Posted: Monday, January 10, 2011 8:01 pm
By: Argus Hamilton

BEVERLY HILLS — God bless America, and how’s everybody?
Bill Clinton was honored by People for the Ethical Treatment of Animals Friday because of his new vegan diet. We know the pattern too well. First Bill vows to follow his vegan diet faithfully and then he gets caught having a Big Mac under the desk in his office.
Brett Favre was sued for sex harassment by masseuses Monday after he was fined for sex-texting a Playboy model. His future is certain. Twenty years ago Americans stopped electing presidents for their experience and began electing them for their entertainment value.
Playboy hosted a press conference Friday introducing the January centerfold Larissa Riquelme of Paraguay. For the first time the magazine is showing the centerfold model in three-dimensional photographs. Sure, it’s all fun and games until somebody loses an eye.
China’s government posted all marriage licenses online Thursday to try to halt their epidemic of bigamy, mistresses and adultery. The truth is finally coming out. Never trust any country that has one billion people and tells you that ping pong is their favorite sport.
The U.S. Constitution was read aloud in Congress by House Members Thursday. They edited out the parts allotting congressional apportionment to slave states. Slavery ended when Abraham Lincoln signed the proclamation granting Home Depot its first parking lot.
House Republicans were careful Thursday to allow the U.S. Constitution to be read by Members of both political parties. What a day. It was obvious the world is upside down when Ben Quayle walked into the chamber and took a seat in the advanced reading circle.
Southwest Airlines revealed expansion plans Monday, saying the airline could soon be making international flights. It sparked curiosity from frequent fliers. For nearly a century travelers have wondered what it would be like to take a bus across the Atlantic.
A United Airlines pilot knocked over his coffee on his instrument panel Wednesday causing the plane to transmit a hijacking signal beam. Other pilots can’t believe coffee set off the warning. Nothing ever happens when they spill whiskey on the instrument panel.
U.S. and British construction firms broke ground on the huge new Spy Center in Utah Friday. It’s in a Republican state with no minority population and it’s being built for U.S. and British intelligence. If President Obama ever finds out, he’s going to be furious.
President Obama angered liberals Friday by appointing JP Morgan’s William Daley as his chief of staff. He’s the architect of NAFTA, which infuriated unions. Last month Obama met with Native American chiefs who gave him his Indian name, Dances with Wall Street.
Bill O’Reilly will interview President Obama before Fox’s Super Bowl telecast. This past month he’s let the rich keep their tax cuts, named a Wall Streeter his chief of staff and now he’s going to boost Fox News. Obama plans to argue why ObamaCare just won’t work.
The New York Mercantile Exchange saw oil prices continue rising Thursday, which could derail the recovery.

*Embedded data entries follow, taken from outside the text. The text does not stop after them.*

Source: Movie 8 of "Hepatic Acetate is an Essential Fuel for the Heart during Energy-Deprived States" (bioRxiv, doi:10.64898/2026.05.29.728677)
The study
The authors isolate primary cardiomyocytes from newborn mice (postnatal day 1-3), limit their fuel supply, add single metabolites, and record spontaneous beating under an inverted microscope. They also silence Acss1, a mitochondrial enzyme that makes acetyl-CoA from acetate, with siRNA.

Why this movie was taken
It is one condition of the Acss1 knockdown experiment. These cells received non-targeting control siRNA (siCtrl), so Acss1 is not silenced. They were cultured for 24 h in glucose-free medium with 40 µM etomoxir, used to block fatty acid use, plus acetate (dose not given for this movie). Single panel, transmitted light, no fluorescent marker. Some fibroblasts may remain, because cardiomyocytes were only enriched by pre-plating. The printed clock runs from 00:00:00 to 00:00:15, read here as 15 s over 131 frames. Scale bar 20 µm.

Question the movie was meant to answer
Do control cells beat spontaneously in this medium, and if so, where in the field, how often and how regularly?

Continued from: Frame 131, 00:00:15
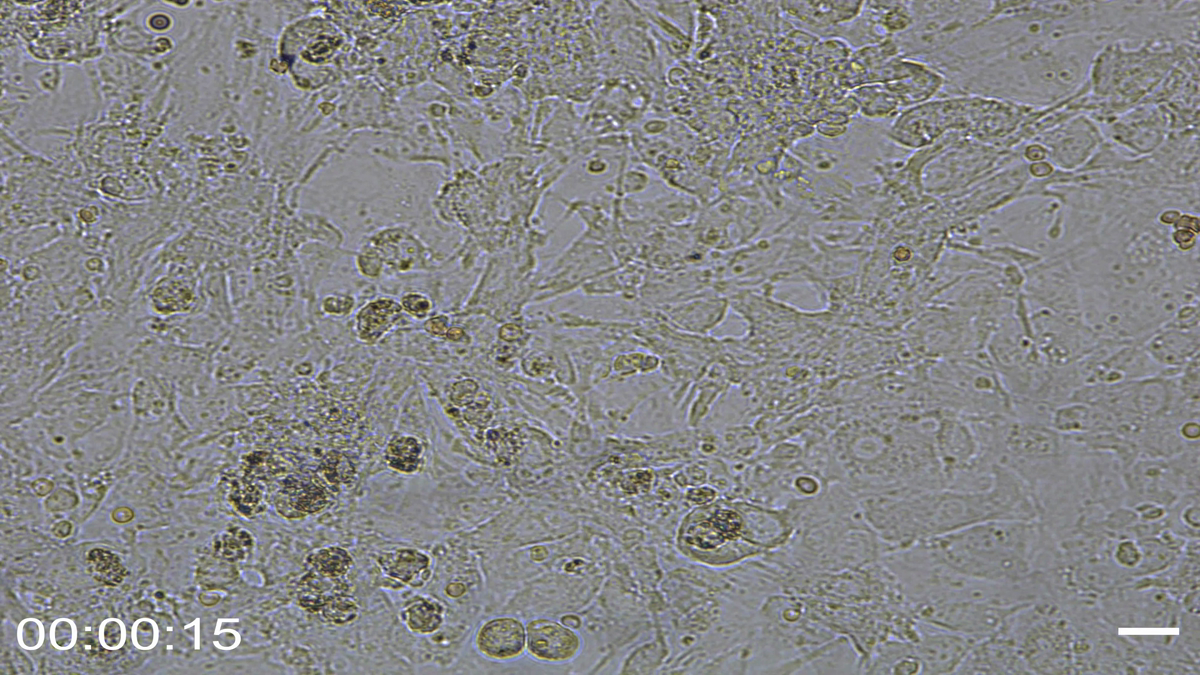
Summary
Neonatal cardiomyocytes can excite themselves: calcium entry triggers release from the sarcoplasmic reticulum, myosin shortens the cell, and ATP-dependent calcium removal and cross-bridge release let it relax. With glucose absent and etomoxir intended to block long-chain fatty acid entry, intact Acss1, a mitochondrial enzyme especially abundant in heart (PMC7689297), could feed acetate carbon into the TCA cycle as acetyl-CoA.

The culture beat from the first half-second to the last frame. At each beat, patches across most of the layer shortened almost together: the granular mass in the upper right, the cells around the two bare spaces right of centre, the central and upper-left patches and the lower edge. Typical displacements were 0.5-1.5 µm, converging on the middle of several patches and reversing within one or two sampled moments. A loosely tethered body beside the lower-left cluster was carried about 6 µm in the larger beats. Smooth areas at lower right stayed still. Beat size did not decline over 15 s, and no contracture or detachment appeared. Erythrocyte-like bodies drifted slowly by about 2-3 µm without returning.

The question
Control cells clearly beat spontaneously in this medium, and over most of the field. I count about 40-45 beats in 15.6 s, depending on the region, or roughly 2.8 per second (about 170 per minute), with no slowing. Most intervals are 0.24-0.36 s; a few reach 0.5-0.7 s. The rhythm is fairly regular, least so in some early seconds. Because sampling is every 0.12 s and a twitch lasts about as long, some long gaps may hide missed beats, so beat-to-beat variability is only an upper estimate. The interval lies within the 0.12-5.3 s range of mean intervals reported for single mouse cardiomyocytes in culture (PMC8178324).

Companion recordings help with acetate's role. Control cells in glucose beat similarly fast. Control cells in etomoxir without acetate, and Acss1-silenced cells in etomoxir with or without acetate, show no comparable field-wide beating. That pattern fits acetate supporting contraction through Acss1, but it rests on one field per condition and beating is an indirect readout of ATP.

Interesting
First, distant patches beat together, so the layer is probably electrically coupled. I am confident of the near-synchrony. The upper-left patch lags the lower cells by roughly 0.04 s, which could be slow conduction or a longer contraction; my confidence in the cause is low. Fast calcium or voltage imaging would show where beats start and how they spread.

Second, a few beats are seen in only part of the field, such as one in the lower half near 2.3 s. Local conduction failure would matter, because low ATP can open KATP channels and weaken excitation, but a brief twitch falling between samples is at least as likely. Imaging at 50 or more frames per second would decide this.

Third, dark granular cells in the lower left hardly move while thin tissue beside them does. They could be dying, storing lipid because fatty acid oxidation is limited, or damaged during isolation. My confidence is low. A neutral-lipid dye with a viability dye, with and without etomoxir, would test this, and ¹³C-acetate tracing would show whether acetate carbon enters the TCA cycle of the beating cells.

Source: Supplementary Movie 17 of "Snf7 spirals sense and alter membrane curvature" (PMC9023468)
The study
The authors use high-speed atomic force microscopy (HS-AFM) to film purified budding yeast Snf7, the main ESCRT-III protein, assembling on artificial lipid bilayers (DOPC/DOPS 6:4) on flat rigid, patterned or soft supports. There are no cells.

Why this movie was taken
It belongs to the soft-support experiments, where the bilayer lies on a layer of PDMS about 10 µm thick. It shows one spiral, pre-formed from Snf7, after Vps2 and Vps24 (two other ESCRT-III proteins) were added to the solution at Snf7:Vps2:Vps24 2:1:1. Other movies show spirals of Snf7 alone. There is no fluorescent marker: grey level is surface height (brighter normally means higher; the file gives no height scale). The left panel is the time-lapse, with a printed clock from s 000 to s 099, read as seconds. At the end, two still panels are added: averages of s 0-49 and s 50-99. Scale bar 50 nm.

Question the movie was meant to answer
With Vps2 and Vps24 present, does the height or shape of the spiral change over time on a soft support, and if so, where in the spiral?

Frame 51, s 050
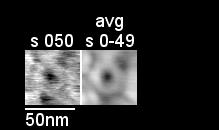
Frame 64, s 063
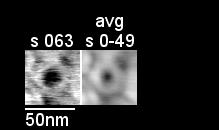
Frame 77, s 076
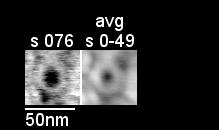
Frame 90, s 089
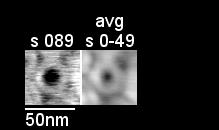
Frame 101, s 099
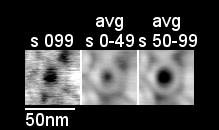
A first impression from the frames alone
The spiral centre drops in one step, widens over about 4 s, then holds for at least 45 s. Frames: the opening is small and shallow at s 051-053, near the darkest display level at s 054, about 16-19 nm wide by s 058, and never recovers by s 099. Turns beyond about 12 nm keep their height in the second average. Inference: a fast step followed by a plateau fits a switch between two stable shapes of an elastic spiral (buckling with the bilayer into soft PDMS) better than gradual disassembly. Snf7-alone spirals in companion movies also drop, so the movie does not assign the cause to Vps2 and Vps24; the long dwell could reflect stabilisation by them.

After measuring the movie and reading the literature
Protein spiral's centre drops quickly and stays down
The middle of one small membrane-remodelling protein spiral sinks within about six seconds, halfway through the film, and stays down to the end; this is the buckling event the authors describe and plot, and spirals without the two partner proteins do much the same.

The spiral in Movie 17 keeps a small, shallow opening until s 053, then its centre darkens to the display limit and stays there until the film ends at s 099. The change is local: the ring at 12-18 nm, the surround and the line noise do not follow it. The opening, about 7 nm at a fixed grey level, is 13 nm at s 054-055 and 16-17 nm by s 058. This is 1 of 1 spiral.

The word 'step' goes too far. The centre is clipped at black, and a six-frame ramp clipped in the same way passes for a step in 17, 6 or 8 of 30 simulated runs, depending on depth. Annuli that are less clipped favour a ramp over about s 52-58, strongly at 5-7 nm and weakly further out. The safe statement is that the change takes at most about six seconds. Whether the hole kept deepening afterwards cannot be read; the rim certainly fluctuates more than before.

The best reading is buckling of the innermost turn, with the bilayer, into soft PDMS. That is inferred, since no ring is resolved at the bottom, and loss of the inner turn would look similar in this film. Snf7-only spirals drop in 4 of 4 companion films, and one drops and returns four times, which disassembly would hardly do. The centre also becomes darker than the gaps around the spiral. A switch between two stable shapes remains plausible for Snf7 alone but is not tested by one one-way event.

Stabilisation by Vps2 and Vps24 is not supported. Against the 46 frames seen here, a Snf7-only spiral stays down for 91 frames in Movie 14 whatever the settings, and probably for 129-185 in the noisy Movie 15. Movie 13 is uncertain (5-78, median 47.5) and Movie 16 is shorter (2-28). The only other film with the partners, Movie 12, shows no transition. With one spiral the question stays open, and clocks and figure time bars disagree for Movie 16.

The paper reports the event in its text, plots this spiral in Fig. 8f-g and the Snf7-only time courses in Fig. 8b-c, and raises stabilisation in the Discussion. Simulations of buckling ESCRT-III spirals also exist. What is left is minor: the timing of one drop, and an average panel that includes four frames from before it. The finding is real, ordinary for this paper and already explained there.

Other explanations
(1) Loss of the innermost turn, or of a protein plug, so the tip reaches deeper: about 22%. For: one-way here, wider opening, no ring seen below, and about 2 nm is not large. Against: Movie 16 returns repeatedly, though that is another spiral without partners; centre darker than nearby gaps, though narrow gaps may read too shallow. (2) Bilayer defect under the centre: about 5%, neither shown nor excluded. (3) Tip, setpoint or display change: about 3%. Ring, surround and line noise are steady; setpoint unknown. (4) Slow drift through s 054: rejected (flat slopes; 16-frame clipped ramps seldom mimic it).

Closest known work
PMC9023468 (source, opened): the same spiral and event, described and plotted; what is left is only frame-by-frame timing and a rough dwell comparison. PMC6806514 (opened at passages): simulated flat spiral buckles membrane when filament tilt changes; same theme, no experiment, no dwell times. Search openings only, not opened: PMC9612822 (modelled staged copolymers), PMC7260168 (ESCRT-III helical membrane tubes, end states), PMC4073282 (conical spirals in cells, static).

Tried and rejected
A one-frame step as established: withdrawn, clipping can produce it from a 6-frame ramp. Centre-before-rim order: withdrawn, same reason. 'Three of four Snf7-only movies dwell as long': narrowed to one clear, one probable, one uncertain, one shorter after varying centre and radius. Slow drift, global display change and duplicated live frames: rejected. A black-pixel count inflated by border rows was redone.

Still, it’s great news for oil states. Sunday schools in Texas and Oklahoma teach that on the eighth day, God created the internal combustion engine.
Oprah Winfrey launched her own cable network Monday and named it after herself, starring herself. Is there enough attention in the world for this woman? Yesterday Oprah walked onstage and gave each studio audience member a Nobel Peace Prize for Attendance.